• _Recorded information_
=== Begin Enclosure ===

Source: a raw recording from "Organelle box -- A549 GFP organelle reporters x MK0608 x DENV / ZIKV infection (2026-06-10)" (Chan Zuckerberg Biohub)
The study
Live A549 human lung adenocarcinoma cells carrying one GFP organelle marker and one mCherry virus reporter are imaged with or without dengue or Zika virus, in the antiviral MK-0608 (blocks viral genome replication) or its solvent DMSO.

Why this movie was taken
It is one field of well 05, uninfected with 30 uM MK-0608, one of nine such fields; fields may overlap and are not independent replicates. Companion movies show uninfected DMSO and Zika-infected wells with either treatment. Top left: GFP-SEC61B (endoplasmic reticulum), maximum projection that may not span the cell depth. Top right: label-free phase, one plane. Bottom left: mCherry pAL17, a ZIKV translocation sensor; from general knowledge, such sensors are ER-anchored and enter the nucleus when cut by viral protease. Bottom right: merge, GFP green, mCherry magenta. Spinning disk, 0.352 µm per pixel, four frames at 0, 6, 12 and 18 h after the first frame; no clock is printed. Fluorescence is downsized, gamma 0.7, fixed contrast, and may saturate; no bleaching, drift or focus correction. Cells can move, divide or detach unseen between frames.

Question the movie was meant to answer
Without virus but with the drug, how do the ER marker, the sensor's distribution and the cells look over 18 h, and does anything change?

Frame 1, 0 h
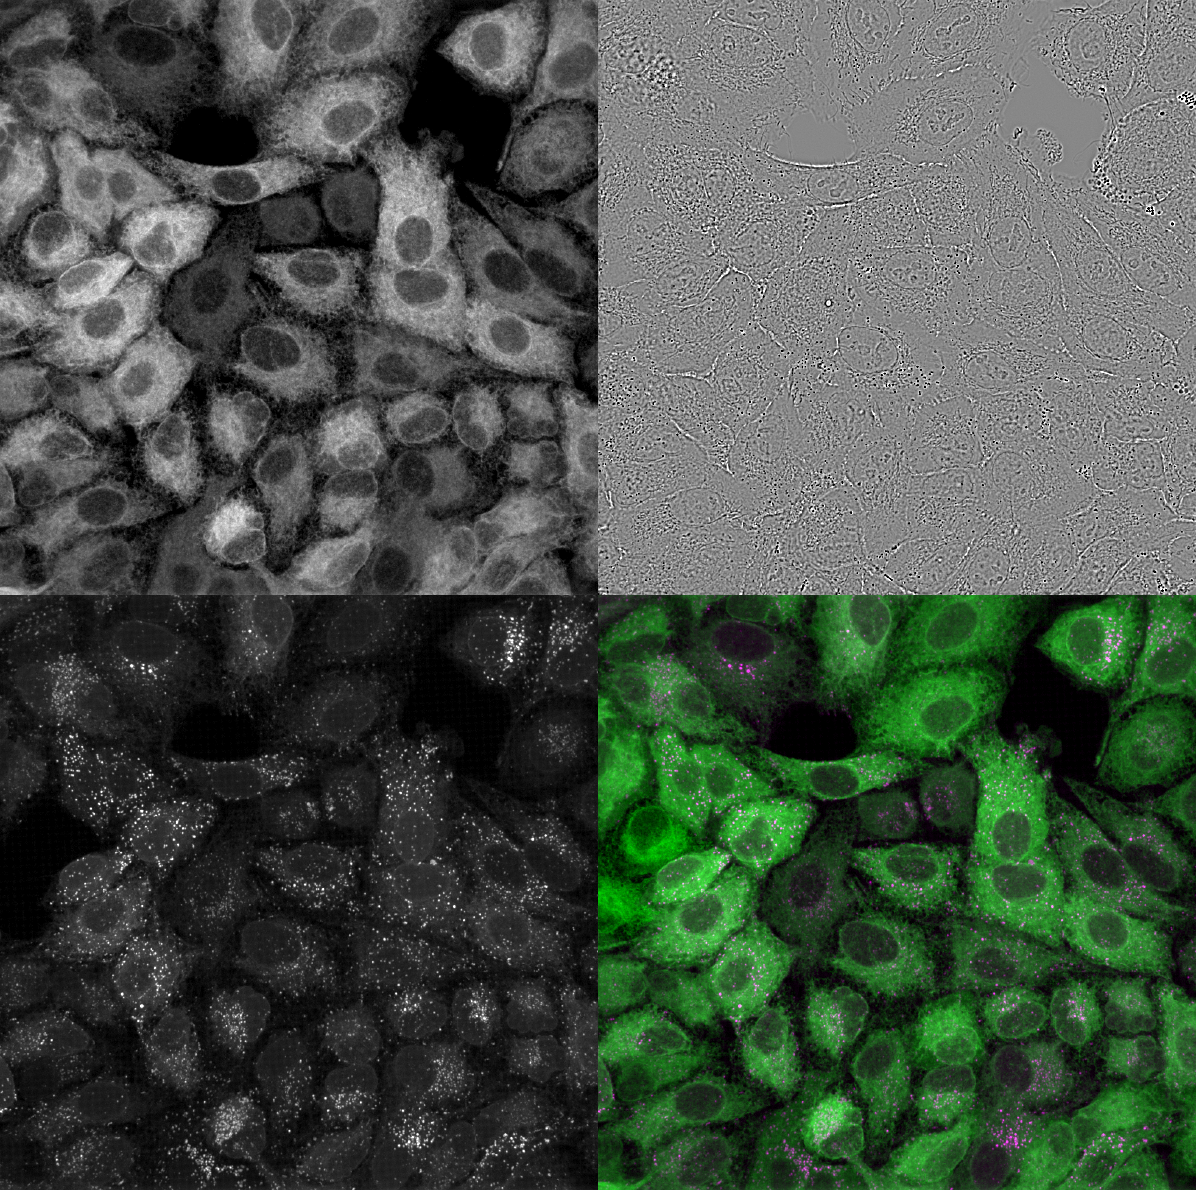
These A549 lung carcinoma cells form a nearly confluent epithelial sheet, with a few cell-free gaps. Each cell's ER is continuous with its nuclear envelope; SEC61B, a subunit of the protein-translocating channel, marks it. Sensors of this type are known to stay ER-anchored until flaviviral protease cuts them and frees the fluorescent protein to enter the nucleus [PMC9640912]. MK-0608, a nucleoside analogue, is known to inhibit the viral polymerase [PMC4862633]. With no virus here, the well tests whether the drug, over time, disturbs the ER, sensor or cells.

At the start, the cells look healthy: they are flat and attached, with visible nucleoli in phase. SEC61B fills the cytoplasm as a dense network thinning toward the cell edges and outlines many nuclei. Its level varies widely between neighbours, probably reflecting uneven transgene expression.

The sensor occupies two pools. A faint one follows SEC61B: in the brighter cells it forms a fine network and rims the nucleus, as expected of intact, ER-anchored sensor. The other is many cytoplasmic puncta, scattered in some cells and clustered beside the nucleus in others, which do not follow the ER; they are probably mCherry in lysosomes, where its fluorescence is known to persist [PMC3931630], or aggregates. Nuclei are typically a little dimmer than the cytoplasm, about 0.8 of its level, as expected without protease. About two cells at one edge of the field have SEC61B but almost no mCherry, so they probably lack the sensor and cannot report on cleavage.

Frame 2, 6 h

=== End Enclosure ===

• _What you need to do_
Give the records again exactly, pictures left out.

• _Answer area_
Source: a raw recording from "Organelle box -- A549 GFP organelle reporters x MK0608 x DENV / ZIKV infection (2026-06-10)" (Chan Zuckerberg Biohub)
The study
Live A549 human lung adenocarcinoma cells carrying one GFP organelle marker and one mCherry virus reporter are imaged with or without dengue or Zika virus, in the antiviral MK-0608 (blocks viral genome replication) or its solvent DMSO.

Why this movie was taken
It is one field of well 05, uninfected with 30 uM MK-0608, one of nine such fields; fields may overlap and are not independent replicates. Companion movies show uninfected DMSO and Zika-infected wells with either treatment. Top left: GFP-SEC61B (endoplasmic reticulum), maximum projection that may not span the cell depth. Top right: label-free phase, one plane. Bottom left: mCherry pAL17, a ZIKV translocation sensor; from general knowledge, such sensors are ER-anchored and enter the nucleus when cut by viral protease. Bottom right: merge, GFP green, mCherry magenta. Spinning disk, 0.352 µm per pixel, four frames at 0, 6, 12 and 18 h after the first frame; no clock is printed. Fluorescence is downsized, gamma 0.7, fixed contrast, and may saturate; no bleaching, drift or focus correction. Cells can move, divide or detach unseen between frames.

Question the movie was meant to answer
Without virus but with the drug, how do the ER marker, the sensor's distribution and the cells look over 18 h, and does anything change?

Frame 1, 0 h
These A549 lung carcinoma cells form a nearly confluent epithelial sheet, with a few cell-free gaps. Each cell's ER is continuous with its nuclear envelope; SEC61B, a subunit of the protein-translocating channel, marks it. Sensors of this type are known to stay ER-anchored until flaviviral protease cuts them and frees the fluorescent protein to enter the nucleus [PMC9640912]. MK-0608, a nucleoside analogue, is known to inhibit the viral polymerase [PMC4862633]. With no virus here, the well tests whether the drug, over time, disturbs the ER, sensor or cells.

At the start, the cells look healthy: they are flat and attached, with visible nucleoli in phase. SEC61B fills the cytoplasm as a dense network thinning toward the cell edges and outlines many nuclei. Its level varies widely between neighbours, probably reflecting uneven transgene expression.

The sensor occupies two pools. A faint one follows SEC61B: in the brighter cells it forms a fine network and rims the nucleus, as expected of intact, ER-anchored sensor. The other is many cytoplasmic puncta, scattered in some cells and clustered beside the nucleus in others, which do not follow the ER; they are probably mCherry in lysosomes, where its fluorescence is known to persist [PMC3931630], or aggregates. Nuclei are typically a little dimmer than the cytoplasm, about 0.8 of its level, as expected without protease. About two cells at one edge of the field have SEC61B but almost no mCherry, so they probably lack the sensor and cannot report on cleavage.

Frame 2, 6 h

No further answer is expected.